Recorded data:

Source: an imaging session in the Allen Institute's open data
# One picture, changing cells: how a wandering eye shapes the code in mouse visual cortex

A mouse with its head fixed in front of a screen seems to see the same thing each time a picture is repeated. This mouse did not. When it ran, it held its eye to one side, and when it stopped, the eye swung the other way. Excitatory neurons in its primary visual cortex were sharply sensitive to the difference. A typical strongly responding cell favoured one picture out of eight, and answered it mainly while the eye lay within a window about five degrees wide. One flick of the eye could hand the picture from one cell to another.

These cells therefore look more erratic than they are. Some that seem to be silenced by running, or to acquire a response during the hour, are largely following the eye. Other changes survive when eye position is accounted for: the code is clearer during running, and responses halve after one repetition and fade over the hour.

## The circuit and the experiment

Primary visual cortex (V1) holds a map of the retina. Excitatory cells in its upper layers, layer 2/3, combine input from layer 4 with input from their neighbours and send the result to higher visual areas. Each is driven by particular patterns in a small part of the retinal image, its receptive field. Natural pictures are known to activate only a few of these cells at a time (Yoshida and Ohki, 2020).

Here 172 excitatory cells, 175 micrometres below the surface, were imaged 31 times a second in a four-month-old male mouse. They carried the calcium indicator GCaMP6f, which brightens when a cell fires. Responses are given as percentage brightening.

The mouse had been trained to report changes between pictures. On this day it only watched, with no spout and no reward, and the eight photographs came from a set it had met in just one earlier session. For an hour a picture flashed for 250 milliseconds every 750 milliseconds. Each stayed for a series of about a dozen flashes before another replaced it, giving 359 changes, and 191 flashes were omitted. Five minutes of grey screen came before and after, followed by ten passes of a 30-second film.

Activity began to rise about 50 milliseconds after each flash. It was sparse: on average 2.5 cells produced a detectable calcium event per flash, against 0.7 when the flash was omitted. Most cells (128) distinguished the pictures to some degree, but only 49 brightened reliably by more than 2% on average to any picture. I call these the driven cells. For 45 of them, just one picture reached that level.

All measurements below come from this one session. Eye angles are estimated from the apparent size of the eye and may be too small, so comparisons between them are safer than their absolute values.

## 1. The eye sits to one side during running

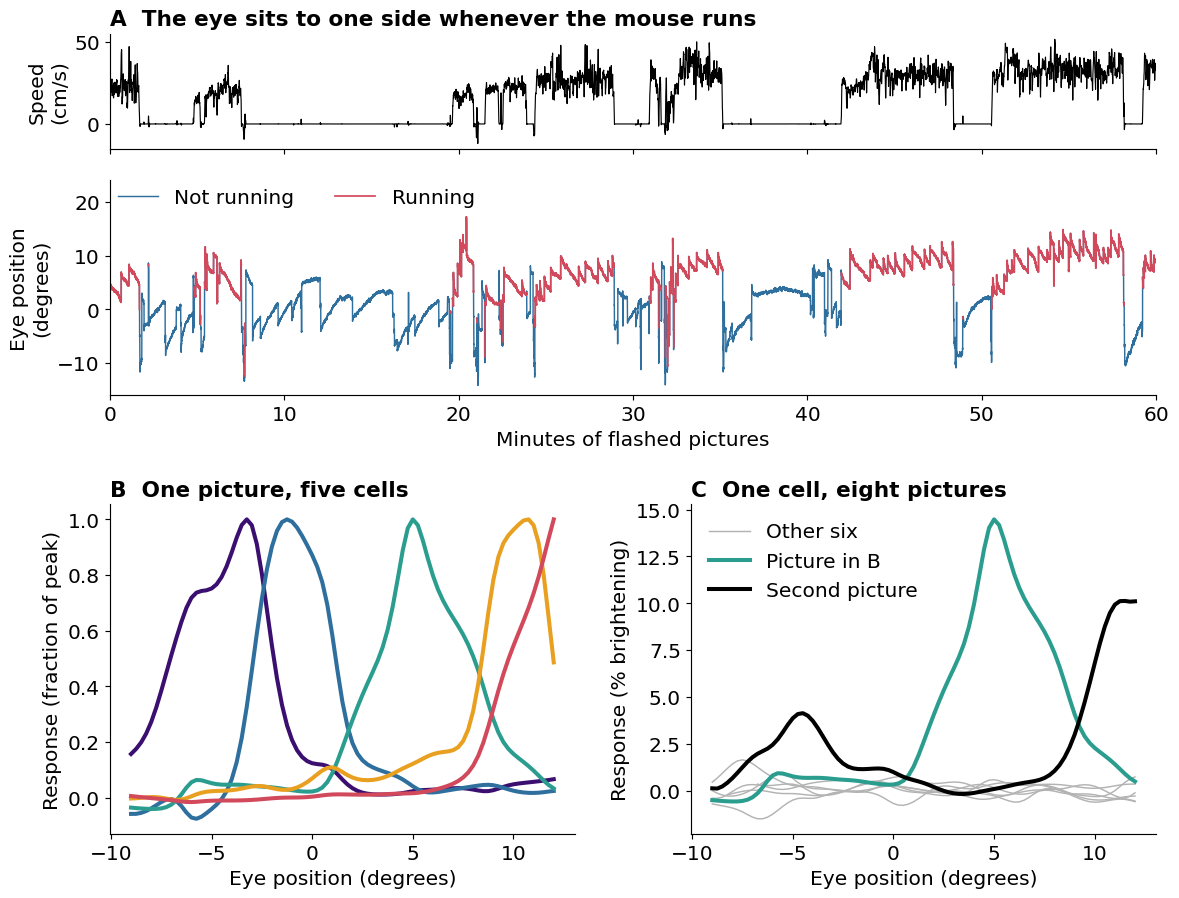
The mouse ran during 51% of flashes, typically at 27 centimetres a second, in bouts lasting up to several minutes. Its eye ranged over about 20 degrees horizontally and hardly moved vertically. During running it lay a median 7.5 degrees from its typical position at rest, which I call zero (panel A). At all ten clear stops it swung back past zero, travelling 12 degrees on average.

The eye made about four saccades, or rapid jumps, a minute, often in clusters. Between them it slid towards a neutral point with a time constant of roughly a minute. During steady running, 69 of 74 saccades threw it outward again, by about 4 degrees, producing a sawtooth.

The slide is what one expects if the brainstem circuit that holds the eye in place is slightly leaky. The one-sided saccades need another explanation. In head-fixed mice, saccades are known to accompany attempted turns of the head (Zahler and colleagues, 2021). My guess is that this mouse kept trying to turn as it ran on its disc. Whatever the cause, running and resting gave the cortex different views of the screen.

## 2. Cells answer a picture within a narrow range of eye positions

Of the 49 driven cells, 45 depended on eye position beyond what running, pupil size and time in the session could explain. So did 120 of all 172 cells, or 102 when only discrete calcium events are counted, although the weakest of these signals may come from surrounding nerve fibres. In the 32 driven cells whose whole window was visible, the response stayed above half its peak over a median of 5 degrees.

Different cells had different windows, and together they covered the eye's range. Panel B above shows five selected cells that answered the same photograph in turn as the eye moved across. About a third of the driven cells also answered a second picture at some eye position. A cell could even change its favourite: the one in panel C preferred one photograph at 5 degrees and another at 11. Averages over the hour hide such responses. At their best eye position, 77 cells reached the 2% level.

§ Description of the task
Set down all of the entries exactly. Leave the pictures out.

§ Written solution
Source: an imaging session in the Allen Institute's open data
# One picture, changing cells: how a wandering eye shapes the code in mouse visual cortex

A mouse with its head fixed in front of a screen seems to see the same thing each time a picture is repeated. This mouse did not. When it ran, it held its eye to one side, and when it stopped, the eye swung the other way. Excitatory neurons in its primary visual cortex were sharply sensitive to the difference. A typical strongly responding cell favoured one picture out of eight, and answered it mainly while the eye lay within a window about five degrees wide. One flick of the eye could hand the picture from one cell to another.

These cells therefore look more erratic than they are. Some that seem to be silenced by running, or to acquire a response during the hour, are largely following the eye. Other changes survive when eye position is accounted for: the code is clearer during running, and responses halve after one repetition and fade over the hour.

## The circuit and the experiment

Primary visual cortex (V1) holds a map of the retina. Excitatory cells in its upper layers, layer 2/3, combine input from layer 4 with input from their neighbours and send the result to higher visual areas. Each is driven by particular patterns in a small part of the retinal image, its receptive field. Natural pictures are known to activate only a few of these cells at a time (Yoshida and Ohki, 2020).

Here 172 excitatory cells, 175 micrometres below the surface, were imaged 31 times a second in a four-month-old male mouse. They carried the calcium indicator GCaMP6f, which brightens when a cell fires. Responses are given as percentage brightening.

The mouse had been trained to report changes between pictures. On this day it only watched, with no spout and no reward, and the eight photographs came from a set it had met in just one earlier session. For an hour a picture flashed for 250 milliseconds every 750 milliseconds. Each stayed for a series of about a dozen flashes before another replaced it, giving 359 changes, and 191 flashes were omitted. Five minutes of grey screen came before and after, followed by ten passes of a 30-second film.

Activity began to rise about 50 milliseconds after each flash. It was sparse: on average 2.5 cells produced a detectable calcium event per flash, against 0.7 when the flash was omitted. Most cells (128) distinguished the pictures to some degree, but only 49 brightened reliably by more than 2% on average to any picture. I call these the driven cells. For 45 of them, just one picture reached that level.

All measurements below come from this one session. Eye angles are estimated from the apparent size of the eye and may be too small, so comparisons between them are safer than their absolute values.

## 1. The eye sits to one side during running

The mouse ran during 51% of flashes, typically at 27 centimetres a second, in bouts lasting up to several minutes. Its eye ranged over about 20 degrees horizontally and hardly moved vertically. During running it lay a median 7.5 degrees from its typical position at rest, which I call zero (panel A). At all ten clear stops it swung back past zero, travelling 12 degrees on average.

The eye made about four saccades, or rapid jumps, a minute, often in clusters. Between them it slid towards a neutral point with a time constant of roughly a minute. During steady running, 69 of 74 saccades threw it outward again, by about 4 degrees, producing a sawtooth.

The slide is what one expects if the brainstem circuit that holds the eye in place is slightly leaky. The one-sided saccades need another explanation. In head-fixed mice, saccades are known to accompany attempted turns of the head (Zahler and colleagues, 2021). My guess is that this mouse kept trying to turn as it ran on its disc. Whatever the cause, running and resting gave the cortex different views of the screen.

## 2. Cells answer a picture within a narrow range of eye positions

Of the 49 driven cells, 45 depended on eye position beyond what running, pupil size and time in the session could explain. So did 120 of all 172 cells, or 102 when only discrete calcium events are counted, although the weakest of these signals may come from surrounding nerve fibres. In the 32 driven cells whose whole window was visible, the response stayed above half its peak over a median of 5 degrees.

Different cells had different windows, and together they covered the eye's range. Panel B above shows five selected cells that answered the same photograph in turn as the eye moved across. About a third of the driven cells also answered a second picture at some eye position. A cell could even change its favourite: the one in panel C preferred one photograph at 5 degrees and another at 11. Averages over the hour hide such responses. At their best eye position, 77 cells reached the 2% level.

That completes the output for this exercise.